### Description of the task
Keep the pictures out of the copy and repeat the records exactly.

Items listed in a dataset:
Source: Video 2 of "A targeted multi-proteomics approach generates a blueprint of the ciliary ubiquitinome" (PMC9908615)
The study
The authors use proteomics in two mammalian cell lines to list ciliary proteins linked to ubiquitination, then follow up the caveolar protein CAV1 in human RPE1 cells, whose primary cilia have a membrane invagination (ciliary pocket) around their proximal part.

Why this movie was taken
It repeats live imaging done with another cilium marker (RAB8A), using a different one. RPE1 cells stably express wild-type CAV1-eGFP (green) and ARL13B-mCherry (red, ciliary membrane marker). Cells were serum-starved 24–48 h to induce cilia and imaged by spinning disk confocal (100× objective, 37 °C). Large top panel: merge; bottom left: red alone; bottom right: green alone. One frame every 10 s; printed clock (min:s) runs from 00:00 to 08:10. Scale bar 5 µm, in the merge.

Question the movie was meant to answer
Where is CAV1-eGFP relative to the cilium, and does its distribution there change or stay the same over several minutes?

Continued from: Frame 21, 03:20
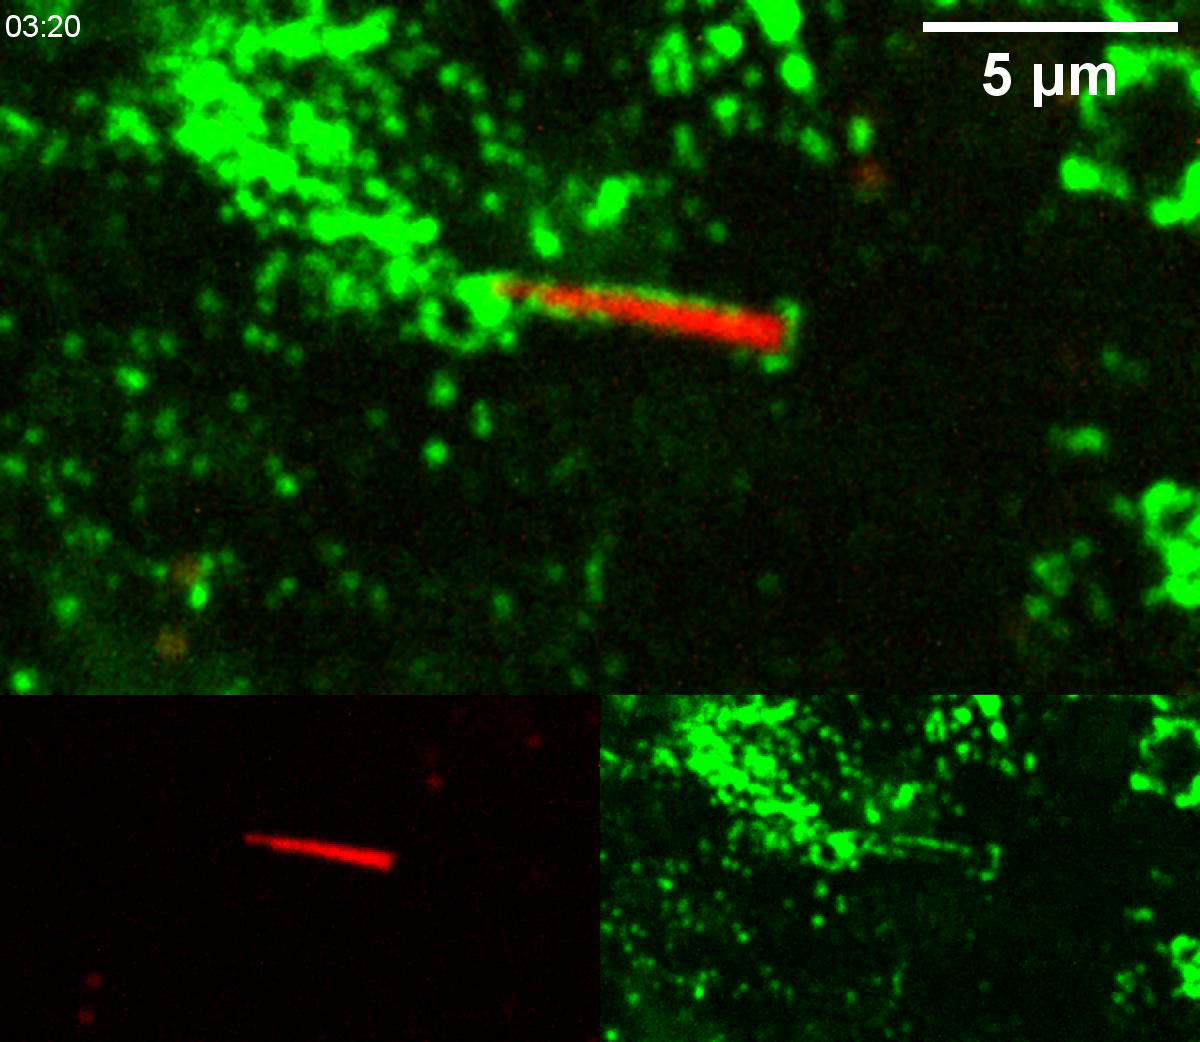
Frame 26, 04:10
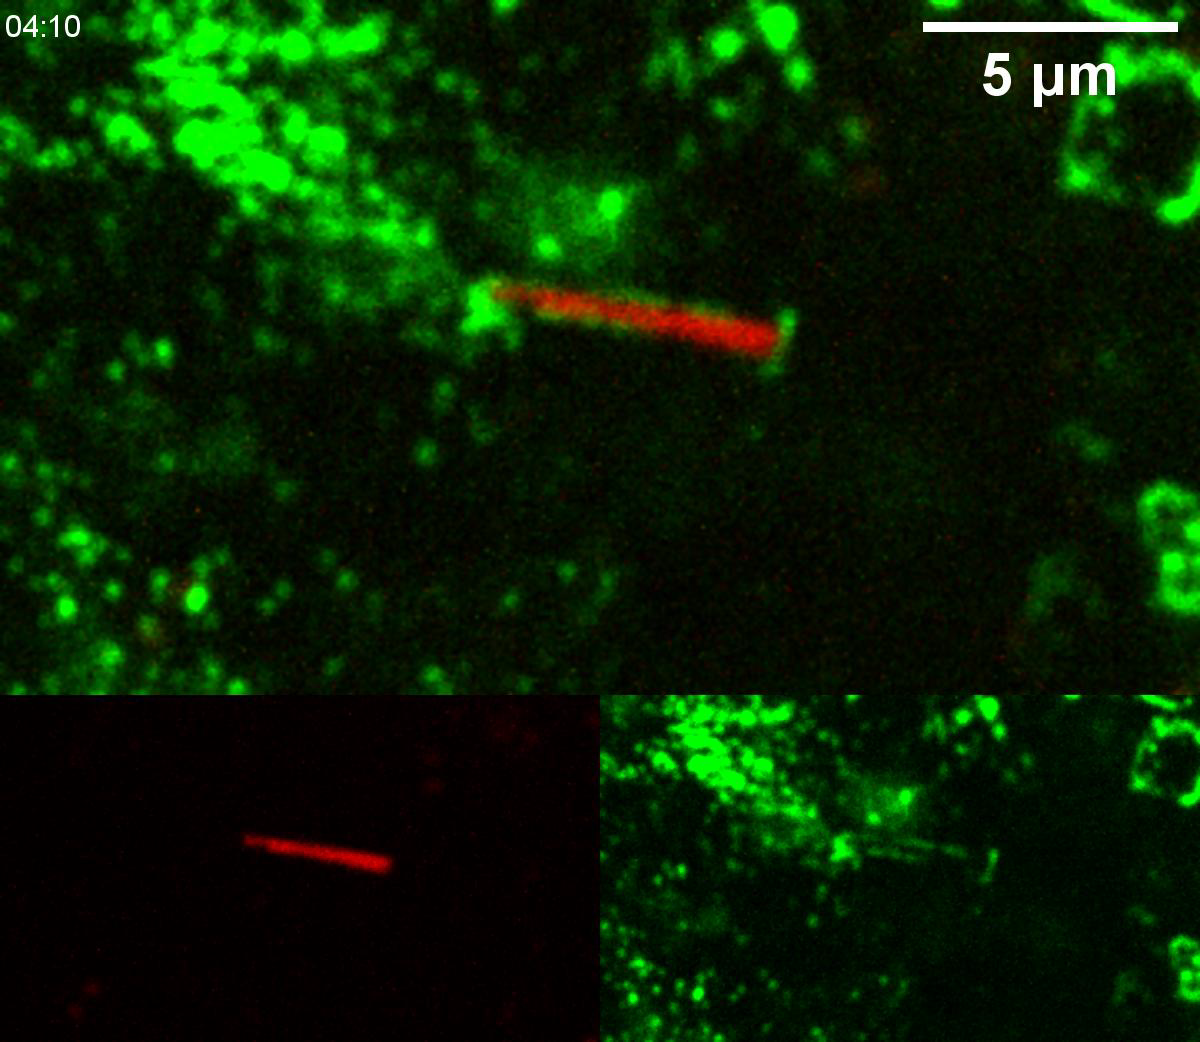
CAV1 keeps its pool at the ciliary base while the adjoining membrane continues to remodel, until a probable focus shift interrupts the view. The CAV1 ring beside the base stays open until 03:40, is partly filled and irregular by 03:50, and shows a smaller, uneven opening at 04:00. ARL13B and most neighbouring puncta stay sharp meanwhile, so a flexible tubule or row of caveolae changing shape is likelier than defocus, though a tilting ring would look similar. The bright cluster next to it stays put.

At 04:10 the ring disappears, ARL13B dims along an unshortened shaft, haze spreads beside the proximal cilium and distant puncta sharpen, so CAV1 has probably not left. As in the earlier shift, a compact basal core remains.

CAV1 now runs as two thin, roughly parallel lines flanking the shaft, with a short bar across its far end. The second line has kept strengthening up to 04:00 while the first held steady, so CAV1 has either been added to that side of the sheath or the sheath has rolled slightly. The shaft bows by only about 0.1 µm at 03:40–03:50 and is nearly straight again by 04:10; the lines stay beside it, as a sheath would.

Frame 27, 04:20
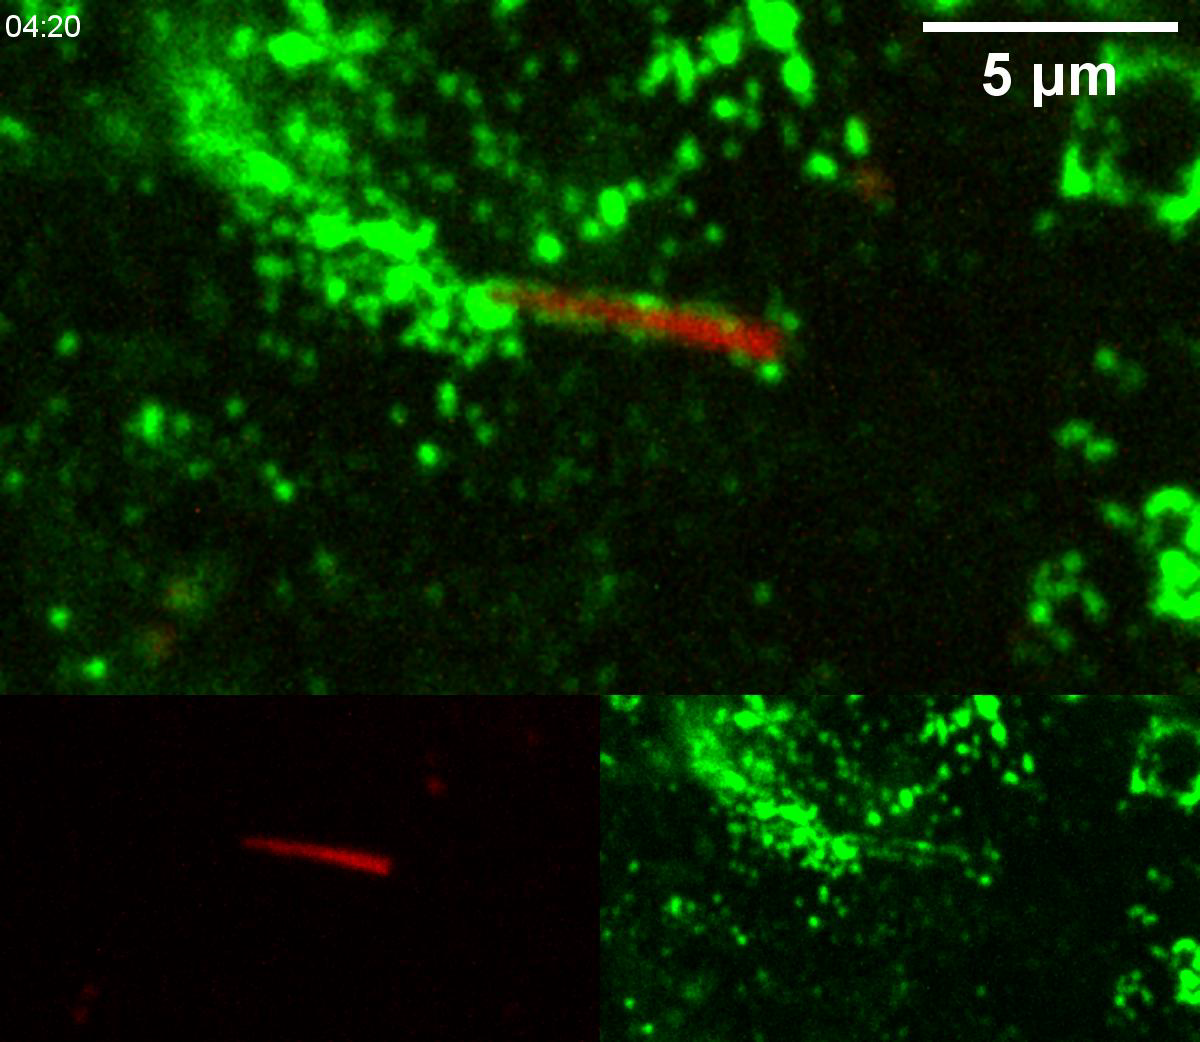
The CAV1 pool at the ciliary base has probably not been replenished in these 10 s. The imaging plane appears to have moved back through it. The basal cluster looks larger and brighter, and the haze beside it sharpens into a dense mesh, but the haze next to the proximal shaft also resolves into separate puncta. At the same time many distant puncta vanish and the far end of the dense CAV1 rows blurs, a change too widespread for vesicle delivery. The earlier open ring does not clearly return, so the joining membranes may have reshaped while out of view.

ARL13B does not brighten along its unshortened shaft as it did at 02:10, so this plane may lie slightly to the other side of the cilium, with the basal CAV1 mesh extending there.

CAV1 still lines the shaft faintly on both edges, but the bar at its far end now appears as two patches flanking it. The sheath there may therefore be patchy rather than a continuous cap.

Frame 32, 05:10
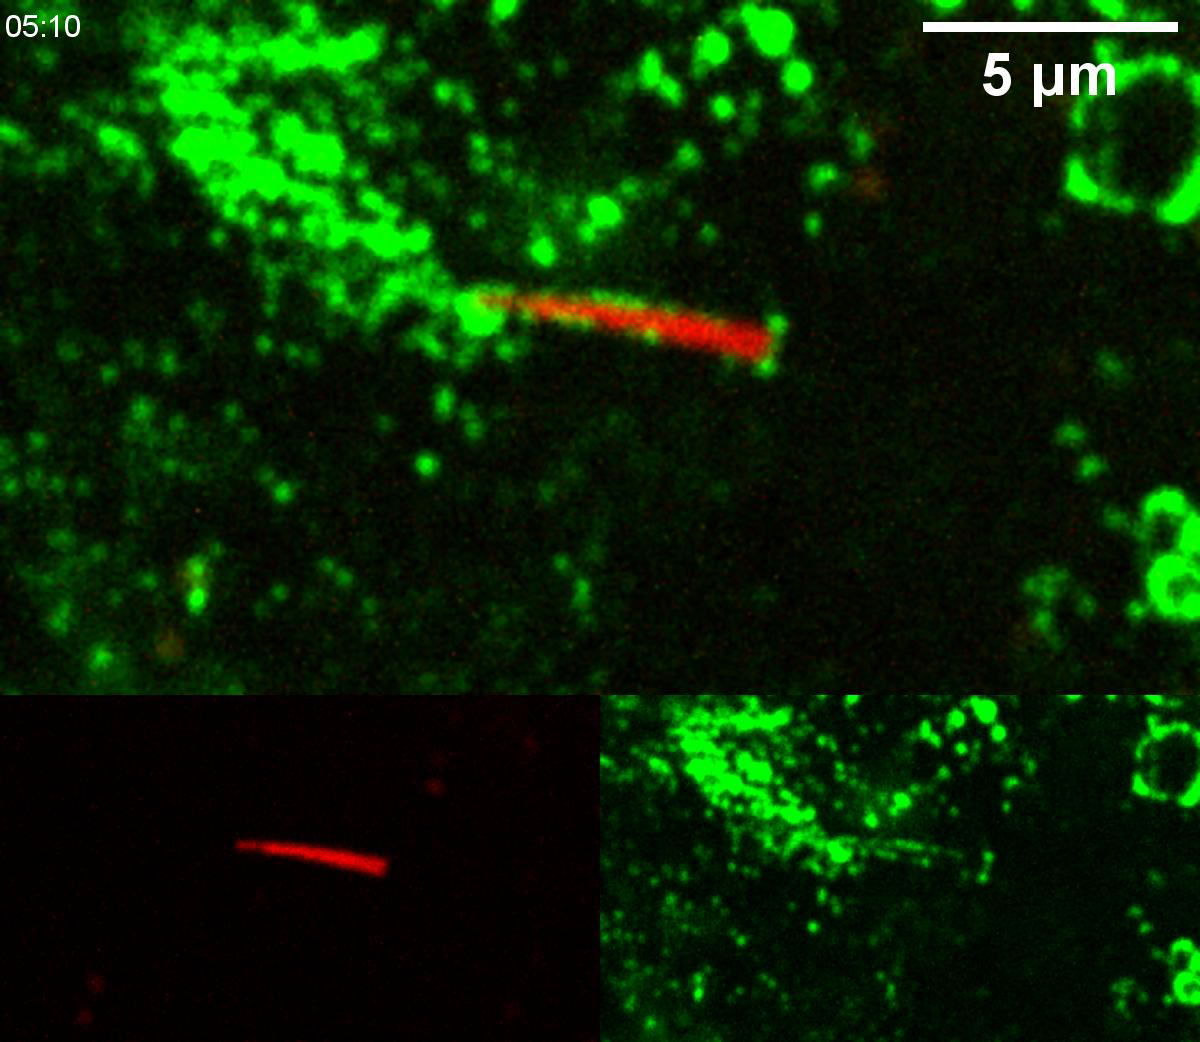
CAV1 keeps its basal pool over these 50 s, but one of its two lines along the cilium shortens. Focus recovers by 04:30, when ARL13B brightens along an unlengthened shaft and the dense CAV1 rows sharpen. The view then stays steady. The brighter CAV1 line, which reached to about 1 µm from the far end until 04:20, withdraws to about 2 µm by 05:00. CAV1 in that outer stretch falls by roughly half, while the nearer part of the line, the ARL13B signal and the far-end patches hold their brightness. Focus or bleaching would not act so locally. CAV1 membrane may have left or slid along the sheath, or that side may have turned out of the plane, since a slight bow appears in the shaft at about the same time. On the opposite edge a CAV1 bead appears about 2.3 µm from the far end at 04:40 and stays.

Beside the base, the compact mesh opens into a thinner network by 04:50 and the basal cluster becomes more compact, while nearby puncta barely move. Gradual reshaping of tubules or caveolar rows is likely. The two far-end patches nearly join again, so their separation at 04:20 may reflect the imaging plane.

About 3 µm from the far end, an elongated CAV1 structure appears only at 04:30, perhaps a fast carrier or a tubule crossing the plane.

### Solution to this exercise
Source: Video 2 of "A targeted multi-proteomics approach generates a blueprint of the ciliary ubiquitinome" (PMC9908615)
The study
The authors use proteomics in two mammalian cell lines to list ciliary proteins linked to ubiquitination, then follow up the caveolar protein CAV1 in human RPE1 cells, whose primary cilia have a membrane invagination (ciliary pocket) around their proximal part.

Why this movie was taken
It repeats live imaging done with another cilium marker (RAB8A), using a different one. RPE1 cells stably express wild-type CAV1-eGFP (green) and ARL13B-mCherry (red, ciliary membrane marker). Cells were serum-starved 24–48 h to induce cilia and imaged by spinning disk confocal (100× objective, 37 °C). Large top panel: merge; bottom left: red alone; bottom right: green alone. One frame every 10 s; printed clock (min:s) runs from 00:00 to 08:10. Scale bar 5 µm, in the merge.

Question the movie was meant to answer
Where is CAV1-eGFP relative to the cilium, and does its distribution there change or stay the same over several minutes?

Continued from: Frame 21, 03:20
Frame 26, 04:10
CAV1 keeps its pool at the ciliary base while the adjoining membrane continues to remodel, until a probable focus shift interrupts the view. The CAV1 ring beside the base stays open until 03:40, is partly filled and irregular by 03:50, and shows a smaller, uneven opening at 04:00. ARL13B and most neighbouring puncta stay sharp meanwhile, so a flexible tubule or row of caveolae changing shape is likelier than defocus, though a tilting ring would look similar. The bright cluster next to it stays put.

At 04:10 the ring disappears, ARL13B dims along an unshortened shaft, haze spreads beside the proximal cilium and distant puncta sharpen, so CAV1 has probably not left. As in the earlier shift, a compact basal core remains.

CAV1 now runs as two thin, roughly parallel lines flanking the shaft, with a short bar across its far end. The second line has kept strengthening up to 04:00 while the first held steady, so CAV1 has either been added to that side of the sheath or the sheath has rolled slightly. The shaft bows by only about 0.1 µm at 03:40–03:50 and is nearly straight again by 04:10; the lines stay beside it, as a sheath would.

Frame 27, 04:20
The CAV1 pool at the ciliary base has probably not been replenished in these 10 s. The imaging plane appears to have moved back through it. The basal cluster looks larger and brighter, and the haze beside it sharpens into a dense mesh, but the haze next to the proximal shaft also resolves into separate puncta. At the same time many distant puncta vanish and the far end of the dense CAV1 rows blurs, a change too widespread for vesicle delivery. The earlier open ring does not clearly return, so the joining membranes may have reshaped while out of view.

ARL13B does not brighten along its unshortened shaft as it did at 02:10, so this plane may lie slightly to the other side of the cilium, with the basal CAV1 mesh extending there.

CAV1 still lines the shaft faintly on both edges, but the bar at its far end now appears as two patches flanking it. The sheath there may therefore be patchy rather than a continuous cap.

Frame 32, 05:10
CAV1 keeps its basal pool over these 50 s, but one of its two lines along the cilium shortens. Focus recovers by 04:30, when ARL13B brightens along an unlengthened shaft and the dense CAV1 rows sharpen. The view then stays steady. The brighter CAV1 line, which reached to about 1 µm from the far end until 04:20, withdraws to about 2 µm by 05:00. CAV1 in that outer stretch falls by roughly half, while the nearer part of the line, the ARL13B signal and the far-end patches hold their brightness. Focus or bleaching would not act so locally. CAV1 membrane may have left or slid along the sheath, or that side may have turned out of the plane, since a slight bow appears in the shaft at about the same time. On the opposite edge a CAV1 bead appears about 2.3 µm from the far end at 04:40 and stays.

Beside the base, the compact mesh opens into a thinner network by 04:50 and the basal cluster becomes more compact, while nearby puncta barely move. Gradual reshaping of tubules or caveolar rows is likely. The two far-end patches nearly join again, so their separation at 04:20 may reflect the imaging plane.

About 3 µm from the far end, an elongated CAV1 structure appears only at 04:30, perhaps a fast carrier or a tubule crossing the plane.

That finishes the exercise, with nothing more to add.